Praktis, kini wilayah adat dari setidaknya 522 Kasepuhan —yang diakui melalui Peraturan Daerah Kabupaten Lebak No.8 Tahun 2015 tentang Pengakuan, Perlindungan, dan Pemberdayaan Masyarakat Hukum Adat Kasepuhan— telah dikuasai oleh berbagai aktor kecuali Masyarakat Adat Kasepuhan itu sendiri.

Tidak heran, masyarakat memiliki kekhawatiran ketika hendak memanfaatkan sumber penghidupan dari hutan karena harus berhadapan dengan pemangku hutan yang diakui oleh negara. Pemuda adat Kasepuhan juga kerap mendengar cerita jaman baheula (jaman dahulu) dari orang tua perihal ketakutan masyarakat untuk menggarap lahan.

“Karena (status kawasan) taman nasional itu tidak boleh digarap, apalagi diambil kayu bakar (dari ranting pohon yang berjatuhan) atau yang lainnya. Jadi masyarakat itu ketakutan … untuk kerja atau menyangkul gitu (untuk menggarap lahan)”, terang Andri, salah satu pemuda adat Kasepuhan Jamrut (11/03/2025).

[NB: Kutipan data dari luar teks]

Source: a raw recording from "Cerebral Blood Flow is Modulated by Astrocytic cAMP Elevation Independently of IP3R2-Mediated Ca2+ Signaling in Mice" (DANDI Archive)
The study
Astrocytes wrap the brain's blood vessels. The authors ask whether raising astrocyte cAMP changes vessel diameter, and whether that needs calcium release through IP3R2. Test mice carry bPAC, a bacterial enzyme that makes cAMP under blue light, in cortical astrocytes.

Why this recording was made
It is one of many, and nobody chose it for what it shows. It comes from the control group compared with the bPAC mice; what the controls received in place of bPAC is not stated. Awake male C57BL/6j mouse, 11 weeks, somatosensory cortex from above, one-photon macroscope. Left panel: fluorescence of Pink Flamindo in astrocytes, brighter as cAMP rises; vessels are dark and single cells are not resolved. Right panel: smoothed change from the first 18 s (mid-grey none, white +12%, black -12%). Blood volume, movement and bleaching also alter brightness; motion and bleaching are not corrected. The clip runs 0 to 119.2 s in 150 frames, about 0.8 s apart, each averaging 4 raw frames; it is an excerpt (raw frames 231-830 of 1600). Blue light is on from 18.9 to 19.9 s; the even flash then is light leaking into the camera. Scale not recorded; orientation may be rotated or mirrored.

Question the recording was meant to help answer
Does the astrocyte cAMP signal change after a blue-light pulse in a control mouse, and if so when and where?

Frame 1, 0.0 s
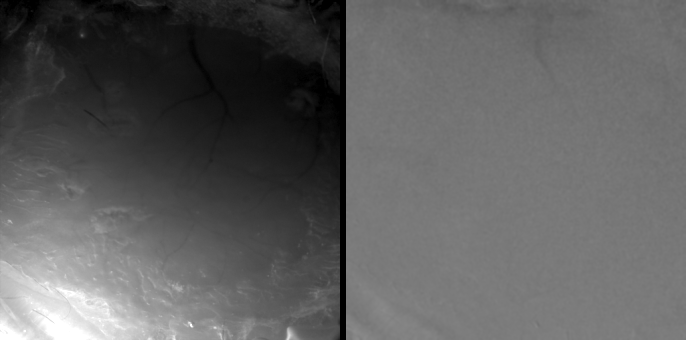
Astrocytes in the somatosensory cortex of this awake mouse tile the tissue and press endfeet onto its blood vessels, where they can sense transmitters such as noradrenaline and influence vessel tone. Inside them, adenylyl cyclases make cAMP and phosphodiesterases break it down, and Pink Flamindo reports the balance as a pooled glow from many cells. Haemoglobin absorbs light, so the branching surface vessel and its finer tributaries stand out as dark lines; the frame alone does not say whether they are arteries or veins. The much brighter edge of the field probably reflects uneven illumination or tissue outside the clear window rather than high cAMP.

In test mice, blue light would drive bPAC to make cAMP. This control asks what the pulse does without that enzyme, through native light responses, arousal or blood flow.

For now the astrocytes show no local patch of raised cAMP. The whole cortex starts about 1% below its 18 s average, and the trunk of the large vessel a further 0.5% below its surroundings. The extra darkness along a vessel suggests a little more blood there or slightly sharper focus than average, rather than falling astrocyte cAMP. An even shortfall of 1% across the field says little about cAMP, because it depends on what the reference period contains.

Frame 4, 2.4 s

Dalam penelitian lain, Ina Marina dan Arya Hadi Dharmawan (2011)[4] juga mencatat bahwa Masyarakat Adat Kasepuhan ditakut-takuti akan diusir dari tempat tinggalnya. Masyarakat juga ditangkap ketika menggarap kebunnya karena dianggap melakukan perambahan hutan dan melakukan illegal logging. Tidak hanya itu, pihak Taman Nasional juga memasang plang pengumuman larangan memasuki kawasan konservasi baik di kebun maupun di depan rumah warga.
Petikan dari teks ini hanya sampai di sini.